OTEL_EXPORTER_OTLP_ENDPOINT=https://backend.YOUR-INSTANCE.getmuster.io/api/v1/otel
OTEL_EXPORTER_OTLP_HEADERS=Authorization=Bearer <muster-jwt-token>
OTEL_EXPORTER_OTLP_PROTOCOL=http/json
Get the JWT by calling POST /auth/login with a service account user, or copy it from your Muster dashboard → Settings → API Access. No code changes are required if your agent already emits OTel spans.

Adding OTel to a Python agent

If your agent doesn’t yet emit OTel spans, add instrumentation once at startup:
from opentelemetry import trace
from opentelemetry.sdk.trace import TracerProvider
from opentelemetry.sdk.trace.export import BatchSpanProcessor
from opentelemetry.exporter.otlp.proto.http.trace_exporter import OTLPSpanExporter
import os

# Configure once at startup
provider = TracerProvider()
provider.add_span_processor(
    BatchSpanProcessor(OTLPSpanExporter(
        endpoint=os.environ["OTEL_EXPORTER_OTLP_ENDPOINT"] + "/v1/traces",
        headers={"Authorization": f"Bearer {os.environ['MUSTER_JWT']}"},
    ))
)
trace.set_tracer_provider(provider)
tracer = trace.get_tracer("my-agent", service_name="invoice-processor")

# Instrument your agent runs
def run_agent(input: str) -> str:
    with tracer.start_as_current_span("agent.run") as span:
        span.set_attribute("service.name", "invoice-processor")
        result = llm.invoke(input)
        span.set_attribute("gen_ai.usage.input_tokens", result.usage.prompt_tokens)
        span.set_attribute("gen_ai.usage.output_tokens", result.usage.completion_tokens)
        span.set_attribute("gen_ai.response.model", "gpt-4o")
        return result.content
The service.name attribute becomes the agent name in Muster. New service names are auto-added to your Discovery queue for review.

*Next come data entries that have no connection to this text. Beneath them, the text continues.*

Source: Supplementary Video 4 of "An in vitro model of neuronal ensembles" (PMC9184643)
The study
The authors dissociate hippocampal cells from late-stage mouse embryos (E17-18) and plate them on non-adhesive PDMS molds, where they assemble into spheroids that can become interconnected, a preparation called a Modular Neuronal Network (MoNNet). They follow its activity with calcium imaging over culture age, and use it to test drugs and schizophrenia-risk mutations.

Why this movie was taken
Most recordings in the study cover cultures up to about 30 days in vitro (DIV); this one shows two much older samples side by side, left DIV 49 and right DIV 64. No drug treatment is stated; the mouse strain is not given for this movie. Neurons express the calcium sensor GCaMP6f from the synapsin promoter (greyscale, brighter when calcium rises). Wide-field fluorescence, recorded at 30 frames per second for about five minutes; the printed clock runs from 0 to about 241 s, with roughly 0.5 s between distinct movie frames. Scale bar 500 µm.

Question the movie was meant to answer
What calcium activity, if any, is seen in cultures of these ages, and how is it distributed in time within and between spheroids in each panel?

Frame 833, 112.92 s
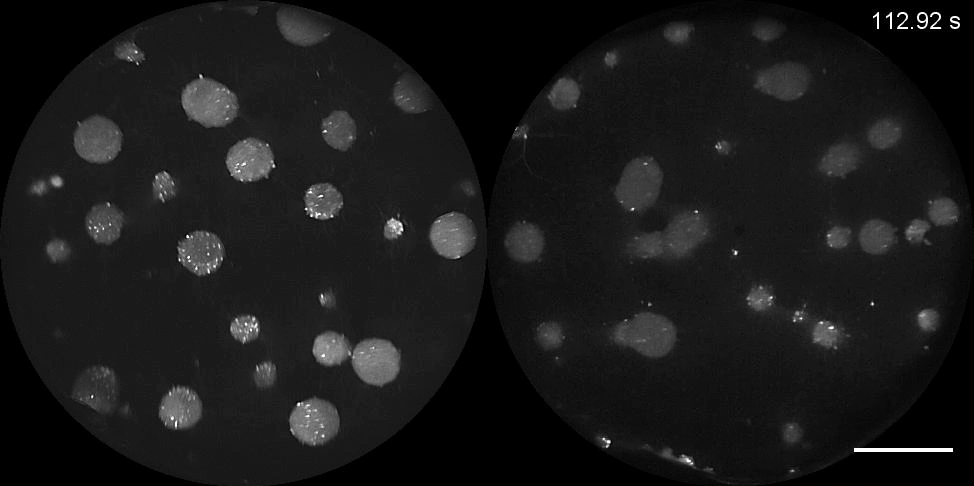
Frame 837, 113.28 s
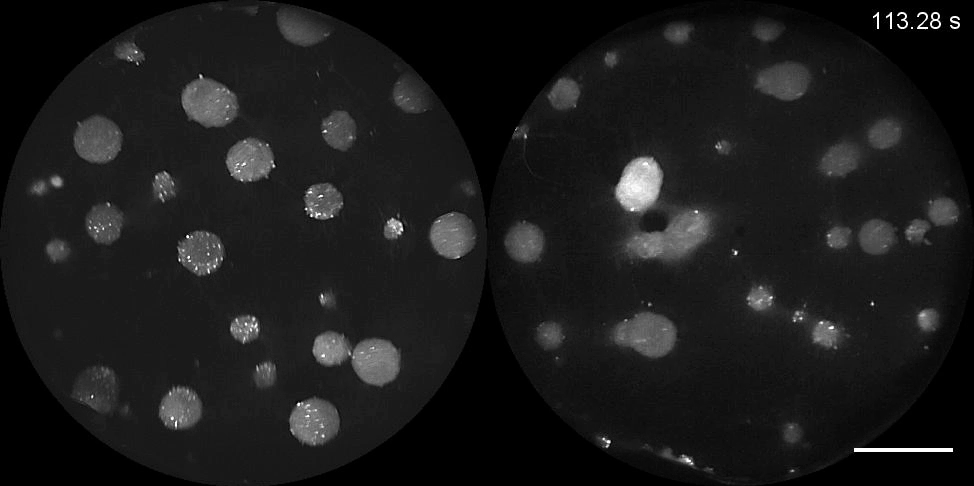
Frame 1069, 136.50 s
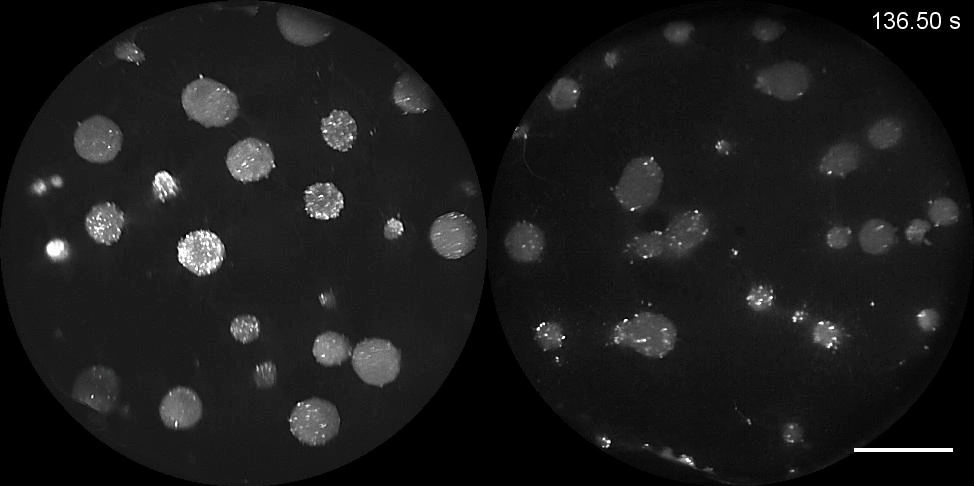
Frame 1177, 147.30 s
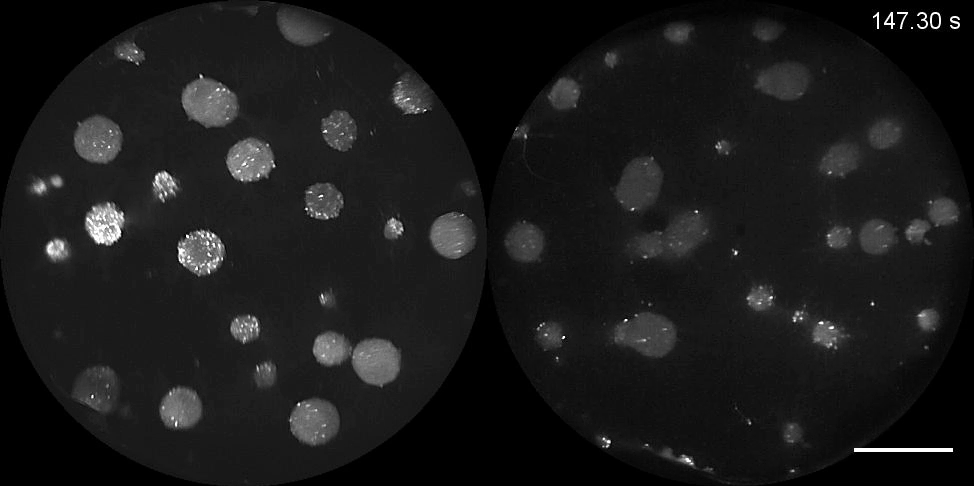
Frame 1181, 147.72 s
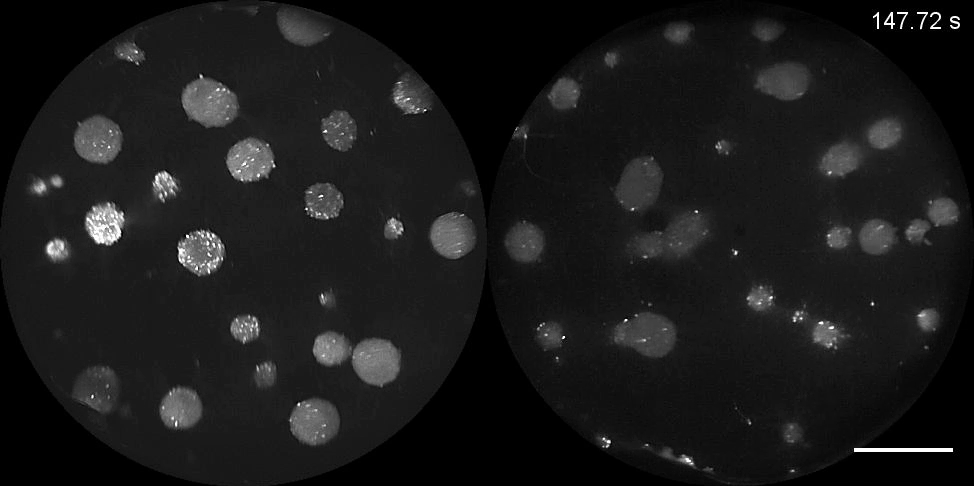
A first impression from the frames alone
A burst turns into a train of in-phase pulses about every 1.2-1.6 s, lasting roughly 15-20 s and recruiting a third spheroid. Elsewhere in this panel events are single bursts or doublets. From 113 s the oval spheroid bursts, the bilobed one ignites by 117.7 s, and they pulse in step until about 132 s while the pear-shaped one joins by about 123.7 s. This resembles superbursts or a seizure-like clonic phase, but with a slow internal rhythm and phase locking between separate bodies. The interval resembles that between the two pulses of the pear-shaped spheroid's own earlier doublets (about 1.6-3 s), so the train could be a doublet mechanism that fails to stop. The pulses are seen; the seizure-like interpretation is inference.

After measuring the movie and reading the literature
Neighbouring neuron clusters pulse together during one long burst
In one 64-day-old network of mouse neuron clusters, on one occasion, a large burst turned into a 15-20 s train of pulses about 1.4 s apart that neighbouring clusters joined, most pulses falling in the same video sample (0.4 s); this looks like the "superbursts" long known from dense neuron cultures.

What cannot be tested comes first. The frames here are 0.4 s apart, there is one such event in one DIV 64 sample, and no blocker was applied. Order of firing, faster inner structure and cause are open.

What is seen: the oval spheroid bursts at 113.3 s. From 117.7 s it and both lobes of the bilobed body peak in the same sample for 11 of 11 pulses up to 131.7 s, 1.2-1.6 s apart. The pear-shaped body, about 770 um away, jumps in at 123.3-123.7 s. Counting all 11 pulses, the left round spheroid matches 10 exactly, the pear 9, two others 9, another 7, and all are within one sample. Body signals are well above local rings, so this is not stray light. Signal falls between pulses about as fast as after isolated bursts, which makes a hidden faster rhythm unlikely but not excluded.

What changes in the first reading: seven bodies take part, not three. The train does not slow as a clonic phase would; the period goes from 1.50 to about 1.37 s. The doublet idea is weak, since the train starts outside the pear and two of three doublet second pulses are panel-wide; the third is not.

What speaks against a seizure with an after-effect: the pear has four burst episodes before and none after, but two other participants burst twice more, and the oval and bilobed bodies were silent beforehand too. Only four later events were available to compare small responses.

Recurrence: 4 of 5 other movies contain a train at the loose setting, 2 of 5 at the strictest, with one spheroid each in Video 2 and Video 5 before drug. Bicuculline gives 0 of 16. Isolated spheroids give 0 of 46, but the detector missed one ripple there, so single spheroids may ring on their own.

The paper uses Video 4 only to show long-term activity; Figs 1, 2, 5 and 7 plot other samples or summaries, and its supplementary traces could not be viewed. Mature hippocampal cultures are known to make 10-30 s superbursts, and linked clusters pass on strong bursts selectively. I read the event as a superburst shared by coupled spheroids. What is left as new is narrow: separate bodies joining seconds apart and then sharing a slow visible rhythm, once. The pear's four small responses before it joined do not grow steadily, so build-up over pulses is not shown.

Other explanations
1. Seizure-like clonic phase: about 0.1. For: long train, recruitment; the pear has 7 large peaks (4 episodes) before 112 s and 0 after 137 s. Against: period shortens, 1.50 to 1.37 s; two participants, 760/297 and 826/335, each burst again twice after 137 s; oval and bilobed had no large event before either, so their later silence says nothing. Small responses to panel-wide events fall (oval median 11.0 to 2.4), but only 4 later events and different starting sides. No electrophysiology.
2. Doublet mechanism in the pear that fails to stop: about 0.1. Against: train starts in the oval 10 s earlier; 2 of 3 doublet second pulses are panel-wide. For: 1 of 3 is not, and its interval is 1.2 s.
3. Common driver of all bodies instead of mutual coupling: not separable at 0.4 s; compatible with the superburst reading.
4. Aliasing of a faster rhythm: about 0.05. Against: falls between pulses match isolated-burst decay; 1.4 s pulses also appear at 0.28 s sampling. Not excluded without full-rate frames.
5. Scattered light, lamp flicker, focus: under 0.03. Against: ring controls; several right-hand spheroids lack a matching pulse for up to 6 of 11.

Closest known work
Nearest: PMC5802926 (opened, passages): hippocampal cultures at 30-40 DIV make spontaneous long superbursts of 10-30 s, in 8 of 11 cultures. Same: tissue, maturity, duration, first burst then many small ones. Differs: flat culture on electrodes, about 11 Hz inner rhythm, no separate bodies. Left as new here: a 1.4 s visible rhythm shared by separate spheroids that join seconds apart, 1 event.
PMC3770920 (opened, passages): hyaluronidase-treated hippocampal cultures make 11-100 s seizure-like superbursts and calcium superoscillations. Differs: treated, flat.
PMC4841573 (opened, passages): connected clusters pass stronger bursts more often, delays to about 250 ms. Differs: single bursts, no recruitment after seconds of pulsing.
PMC10534818 (opened, passages): 3D clusters with network calcium bursts (interval 3.07 s at DIV 22) and a fluctuating plateau ascribed to re-excitation.
PMC10511538 (opened, passages): four linked clusters, network bursts of about 0.4-0.5 s in changing order.
PMC4446271 (listing only): 2-5 s reverberation explained by synaptic depression and facilitation.

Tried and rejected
Corrected from my first version: the per-pulse fractions of a check are rises from the preceding trough, not falls; the falls were then measured. The claim that the involved group gives no large event afterwards was dropped, since 760/297 and 826/335 do. The claim of steadily growing pear responses was dropped.
Also rejected: intermediate frames in the viewer repeat kept ones; first digit clustering merged digits, redone; detector hits in Video 2 Phase III repeating every 7 s were clock pixels and were excluded. Threshold scan: DIV 64 panel 8/24 loose, 2/24 strictest; DIV 49 panel 0/22 in all, but its decays are slow and could hide pulses; no rate per age is claimed. Isolated spheroids 0/46 is not used as proof that links are needed, because the detector missed one rippled burst. Pear is up to 27% saturated in the train, so its pulse depth is underestimated.

LangChain — zero-code instrumentation

If you use LangChain, one line enables automatic tracing of all chains and agents:
from opentelemetry.instrumentation.langchain import LangchainInstrumentor
LangchainInstrumentor().instrument()
# All chains, agents, and LLM calls now emit OTel spans automatically
Then set the three env vars above and Muster receives full trace data immediately.

Check connection status

GET /api/v1/otel/status
Authorization: Bearer <token>
Returns current connector status, executions received in the last 24 hours, and the exact env vars to use for your instance.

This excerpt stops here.